催發軍師的強烈抗旨之心是小年前一天的那場雪。
冬將軍磨刀多日,終是在小年之前凝出寒霜大寶劍照著江城噼下,隔日皚皚白雪如鉸鏈纏繞,讓出門的心只能在溫暖的室內盤桓。
去年還覺得今年沒有雪,結果還是下了,還不小。
溫煜躺在床上就能瞅著那窗外頭飄著的雪花片子,他眼睛看著都涼颼颼的,身體更是著實不肯起。同他一起賴著的,還有被窩里那只睡到四仰八叉的混蛋貓。
小女友慣例早上來鬧騰他,要他出門,他坐起來叫道:“我溫煜貴為霸道總裁,日理萬機,哪有閑工夫天天出門的!不去不去,今天累了,哪也不去!你走!
聲音也不大,可立刻就被溫媽聽見了。
老母親一個閃身到臥室門口,當著符橙雀的面斥兒子道:“天天就知道躺著,也不知道出去走走!還吼人,上個大學,咋脾氣還大了?!”

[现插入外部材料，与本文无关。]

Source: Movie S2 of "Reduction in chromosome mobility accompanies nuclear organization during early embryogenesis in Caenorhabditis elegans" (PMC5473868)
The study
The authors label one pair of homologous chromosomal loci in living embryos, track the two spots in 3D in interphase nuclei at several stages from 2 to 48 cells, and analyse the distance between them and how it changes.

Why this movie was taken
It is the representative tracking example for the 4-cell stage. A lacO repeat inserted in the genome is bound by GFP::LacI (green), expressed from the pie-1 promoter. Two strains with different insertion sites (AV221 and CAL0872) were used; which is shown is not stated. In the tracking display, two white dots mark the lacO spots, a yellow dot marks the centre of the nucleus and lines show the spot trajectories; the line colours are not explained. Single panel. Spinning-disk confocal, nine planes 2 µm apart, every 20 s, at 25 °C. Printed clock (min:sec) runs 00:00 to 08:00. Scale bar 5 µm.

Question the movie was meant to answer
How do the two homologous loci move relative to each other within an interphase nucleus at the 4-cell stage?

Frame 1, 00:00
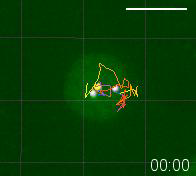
The system is one interphase nucleus in a 4-cell C. elegans embryo, carrying a maternal and a paternal copy of the same chromosome. Each copy bears a lacO array occupied by GFP::LacI, supplied through the germline-active pie-1 promoter. Early embryonic cycles are known to alternate rapidly between DNA replication and mitosis with little or no gap phase, so chromosomes have only minutes to decondense and replicate before condensing again. Within that window, a locus jiggles by thermal and ATP-dependent chromatin motion, restrained by its chromosome's polymer chain, crowding and any attachment to the nuclear envelope. The experiment asks whether the two homologous loci approach, separate or wander independently; whole-nucleus drift or rotation could carry both along without changing their separation.

The nucleus already retains a faint, roughly round pool of GFP::LacI, about 5 µm across, consistent with an intact envelope and interphase. Most of this haze is probably unbound protein. The homologous loci are clearly apart, roughly 2 µm in projection, so they are not paired now; depth could make the true distance larger. One lies near the marked nuclear centre, the other farther out. Trajectories are already drawn at time zero, apparently covering later positions, so they cannot yet be read as past motion.

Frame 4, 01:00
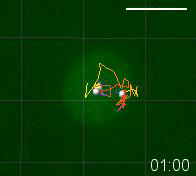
The two homologous loci move unequally, and a brief approach does not become pairing. By 00:20 the inner locus has shifted almost 1 µm toward its homologue, which barely moves, halving their projected separation to about 1 µm. By 00:40 they are nearly 2 µm apart again, as the inner locus swings back toward the nuclear centre and the outer one steps away; the final 20 s bring only smaller shifts, ending near 2.1 µm.

The nuclear centre stays almost fixed, so drift of the whole nucleus cannot explain this, though rotation or movement in depth could contribute. Reversal within 20 s fits locally driven, tethered chromatin better than steady attraction; the outer locus may be more constrained at this moment, but one minute cannot show that. The GFP::LacI pool widens by about 0.3 µm without losing brightness, probably because the nucleus is growing by import. The loci follow lines drawn in advance, supporting the earlier reading of the tracks.

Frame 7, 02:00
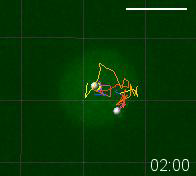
The two homologous loci separate further, and this time the outer locus does most of the travelling. It makes three successive steps of roughly 0.5-0.7 µm, ending about 1.5 µm from where it stood at 01:00. The inner locus covers similar steps but circles the marked centre, finishing only about 0.5 µm away. Their projected separation holds near 2.1 µm until 01:20, then rises to about 2.7 µm.

The two loci swing in opposite senses around a nearly stationary centre, so rigid in-plane rotation of the nucleus cannot explain this; local, independent chromatin motion probably can, although tilt or depth could add to it. The outer locus's run weakens my earlier suggestion that it was more constrained, but three aligned steps do not prove directed transport.

The GFP::LacI pool now spans just over 6 µm, strengthening the case for nuclear growth, probably through import. Expansion could widen the gap somewhat, but not produce the largely sideways path of the outer locus.

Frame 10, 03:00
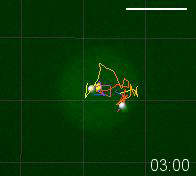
The homologous loci approach again without pairing. Their projected separation falls from about 2.7 µm to 2.0 µm at 02:20 and 1.3 µm at 02:40, then jumps to about 2.9 µm as the inner locus recoils past the nuclear centre by roughly 1.6 µm in 20 s. The approach is therefore transient; nothing here indicates a lasting link between the homologues.

The outer locus shuttles back and forth near the nuclear margin along almost the same line, with its steps shrinking from about 1 to 0.3 µm. That argues against its earlier run being sustained transport and suggests a restraint, perhaps the chromosome chain or the envelope. The inner locus roams farther but ends only about 0.4 µm from its start.

Steps above 1 µm are large for purely thermal chromatin motion, so active forces or nuclear rocking probably contribute. Both loci shift partly together in the first step, then diverge in the last. The GFP::LacI pool widens a little more, to about 6.4 µm, so the nucleus is probably still growing in interphase; its contrast over the cytoplasm falls by about a fifth, perhaps through dilution and bleaching together.

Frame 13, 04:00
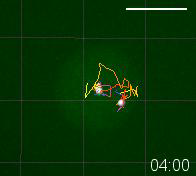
The homologous loci settle about 2 µm apart in projection, without pairing. Their separation falls from about 2.9 to 2.1 µm by 03:20, as the inner locus returns about 0.7 µm to the nuclear centre, then stays near 2.0-2.2 µm. That steady distance hides a large excursion: the outer locus swings about 1.4 µm along an arc around its homologue, returns by 03:40, and ends only about 0.3 µm from its start. The inner locus meanwhile moves only about 0.2 µm per step after its first return.

The return again suggests a restoring restraint, probably the chromosome chain or envelope contacts. The contrast between loci does not prove independent motion here: rocking of the nucleus by roughly 35° could carry the outer locus that far while barely moving one beside the centre. Active chromatin motion is an alternative, and error in locating the spot could exaggerate a swing resting on one time point.

The GFP::LacI pool nearly keeps its width, but its contrast over the cytoplasm falls by almost a third. So little widening cannot dilute it that much, so bleaching probably contributes; the bounded pool still indicates an interphase nucleus.

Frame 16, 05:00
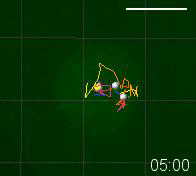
The homologous loci draw together for a full minute, with their projected separation falling stepwise from about 2.1 to 1.8, 1.4 and 1.1 µm, but they remain distinct. The partners share the approach by turns. The outer locus first steps about 0.4 µm, then swings back roughly 0.9 µm by 04:40. The inner locus makes the last step, about 0.8 µm, while its partner barely moves, and ends about 1.4 µm from the nuclear centre.

With the centre nearly still, neither nuclear drift nor rigid in-plane rotation explains the shortened gap. Tilt could, if the inner locus lay well above or below the centre, so the true 3D distance may have changed less. Otherwise, independent chromatin motion within tethered chromosomes probably brought them close by chance. Attraction cannot be excluded, but the earlier approaches reversed within 20 s.

The GFP::LacI pool widens again, from about 6.5 to almost 7 µm, while dimming further. The nucleus therefore seems to be still intact and expanding, so the loci approach each other against a general spreading of the nuclear space.

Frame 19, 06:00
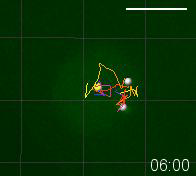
The homologous loci stay close for about 40 s and then separate without pairing. Their projected distance is 1.1-1.3 µm until 05:40, then nearly doubles to about 2.1 µm by 06:00 as both move apart, by roughly 0.4 and 0.6 µm. This is their longest approach so far, yet they do not share a path: by 05:40 the formerly inner locus moves about 1 µm, mostly outward, while its homologue shifts about 0.5 µm on a different course. The drawn tracks support these identities.

Both loci swing about 12° the same way around the steady centre in that step, so rocking may contribute, but rotation in the plane cannot push one of them nearly 1 µm outward. In the final step they swing 11-13° in opposite senses, which rigid in-plane rotation cannot do, although tilt could contribute. A tight physical link is unlikely; chance proximity of separately tethered chromosomes, stirred by active and thermal forces, fits better. A weak, reversible association remains possible.

Both loci now lie about 2.5-2.7 µm from the centre, so "inner" described a temporary position, not a lasting difference in constraint. The GFP::LacI pool persists and holds near 6.9 µm, supporting continued interphase.

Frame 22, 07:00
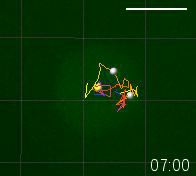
The homologous loci come together once more and then spring apart, again without pairing. Their projected separation falls from about 2.1 to 1.7 and then 1.3 µm by 06:40. It jumps to roughly 2.4 µm by 07:00, as both loci take their largest steps of this minute, about 1.5 µm each.

Much of this motion is shared. Both loci swing the same way around the steady nuclear centre in each 20 s step: roughly 10° one way, 20-25° back, then 30-50° forward again. Both also draw 0.6-0.7 µm nearer the centre by 06:40. Rocking with some tilt could do this, perhaps under microtubule-motor forces on the envelope, although nothing here reports those forces and motion shared through the chromatin could look similar. This contrasts with the opposed swings seen before 02:00, so both modes probably operate.

Rigid rocking in the plane cannot change the gap, so the approach and recoil still need relative chromatin movement or tilt. The GFP::LacI pool persists at unchanged width and brightness, consistent with an intact interphase nucleus.

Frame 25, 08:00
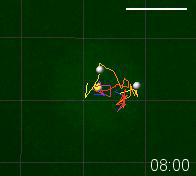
The homologous loci end the movie farther apart than at any earlier minute mark, after first moving together. By 07:20 both swing about 20-25° the same way around the steady nuclear centre, keeping their projected gap near 2.4 µm; this supports my suggestion of nuclear rocking. By 07:40 they swing in opposite senses, by 15-20° each, and the gap leaps to about 3.9 µm, the widest in these notes. It eases to 3.3 µm by 08:00 as both loci shift, one 0.6 µm inward and the other about 0.85 µm along the nuclear margin, each closing part of the gap.

In-plane rocking cannot produce that leap, so relative chromatin motion or tilt must add to it. Across eight minutes the homologues have ranged from roughly 1 to 4 µm apart, with every approach reversing. Separately tethered chromosomes in a larger, agitated nucleus fit this better than stable pairing, though weak contacts and a late drift apart remain possible.

The GFP::LacI pool still spans about 6.9 µm but loses about a fifth of its contrast, and by 08:00 looks patchier and softer-edged. The surrounding cytoplasm does not brighten. Bleaching could account for the dimming; early envelope leakage before mitosis is possible but unproven.

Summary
In this 4-cell-stage nucleus, two homologous loci bound by GFP::LacI move as points on separate chromosomes, probably jostled by thermal and active forces and restrained by the chromosome chain, crowding or envelope contacts. They begin about 1.9 µm apart in projection, halve that gap at 00:20, and reach 2.7-2.8 µm by 02:00. A second approach (1.3 µm, 02:40) reverses within 20 s. After a steadier spell near 2 µm around 04:00, they stay within about 1.4 µm from 04:40 to 05:40, their longest approach, then part. A last approach (1.3 µm, 06:40) gives way to 3.9 µm at 07:40 and 3.3 µm at 08:00. Some steps are shared around the nuclear centre, suggesting rocking; others oppose. The nucleus widens from about 5.3 µm to 6.1 µm by 02:00 and almost 7 µm by 05:00, then stops growing. Meanwhile the nucleoplasmic GFP::LacI haze loses about two thirds of its contrast, mostly between 02:00 and 05:00, but stays bounded. Neither envelope breakdown nor mitosis is evident, although the patchy final haze leaves the envelope's state uncertain.

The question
Partly answered. The homologous loci in this nucleus wander relative to each other, approaching and separating repeatedly without lasting pairing. The approaches at 00:20, 02:40, 04:40-05:40 and 06:40 all reverse, and 07:40-08:00 shows the widest gaps; yet the mean projected gap is about 2.0 µm in both halves of the movie, so no net approach or separation is established. The shared swings after 06:00 show that a locus's own path may mix chromatin motion with nuclear rotation, so their separation is the better measure. The view is projected, with planes 2 µm apart, so true distances are at least those seen and some changes may be tilt. The drawn tracks support the locus identities used here after the close approach. One nucleus cannot establish a typical rate, random motion or a stage-dependent trend.

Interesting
First, both loci keep largely to one half of the nucleus for eight minutes despite large steps; one never crosses the midline, and the other passes it by at most about 0.6 µm. Envelope tethering is one possible cause: in C. elegans embryos, autosome arms associate with the nuclear membrane while central regions loop out (PMC3046480). Inherited centromere-telomere polarity is a less likely cause, because these chromosomes are holocentric (PMC3046480). Confidence is low with one nucleus, and the drawn tracks appear to run past the last shown positions into the other half. Labelling the envelope and chromosome ends, then repeating after tether depletion, would test it.

Second, the loci swing together by 10-50° in four successive steps from 06:00 to 07:20. The nucleus may be rocked by microtubule motors through the envelope. The study's 8-cell example shows a clearer case, with both loci travelling roughly 70-115° the same way around the centre. Confidence is low to moderate for shared motion here, since the loci's steps are uncorrelated over the whole movie, and low for its cause; tracking envelope marks with the loci, with and without dynein or LINC-complex depletion, would separate rocking from chromatin motion.

Third, the GFP::LacI haze dims as the nucleus widens. If the nucleus is spherical, its volume roughly doubles, but from 02:00 to 05:00 contrast halves while volume rises only by about 45%, so dilution alone is probably not enough. The cytoplasm dims too, and the 2-cell and 8-cell examples fade similarly, which favours bleaching over leakage. Confidence is high for dimming, moderate for bleaching, because display scaling is unknown; varying laser exposure and adding envelope and import reporters would distinguish these.

又鄙夷地瞄一眼,恥笑說:“還霸道總裁,都大學生了丟不丟人吶……”
聽墻根!這捏貓貓的絕對在聽墻根!
他溫煜就今天想躺躺了,怎么就成了“天天就知道躺著”?再說了——
他本來就是總裁!
溫煜剛想反駁,溫媽瞪他一眼又道:
“巧兒找你出去玩,你還吼她,真是不知好歹!”
“……過幾天她姥姥來了,得讓老人家教訓你兩句才對……”
接著baba好多話,完全不給兒子開口的機會。
溫煜面黑的挨訓,旁邊的符橙雀抿著嘴竊笑。往年都是她挨罵,溫煜被夸,如今風水輪流轉嘞,舒服呀舒服!
瞧瞧小煜那黑了的臉,哈哈哈……!
溫媽說教一通,聽得溫煜“乖巧”的回答“知道啦”方才滿意,便帶上房門離開。
老媽前腳剛走,溫煜后腳就暴起發難,一把將坐在床沿的小女友拖上床,被子一罩,任憑符橙雀怎么掙扎都不放她走。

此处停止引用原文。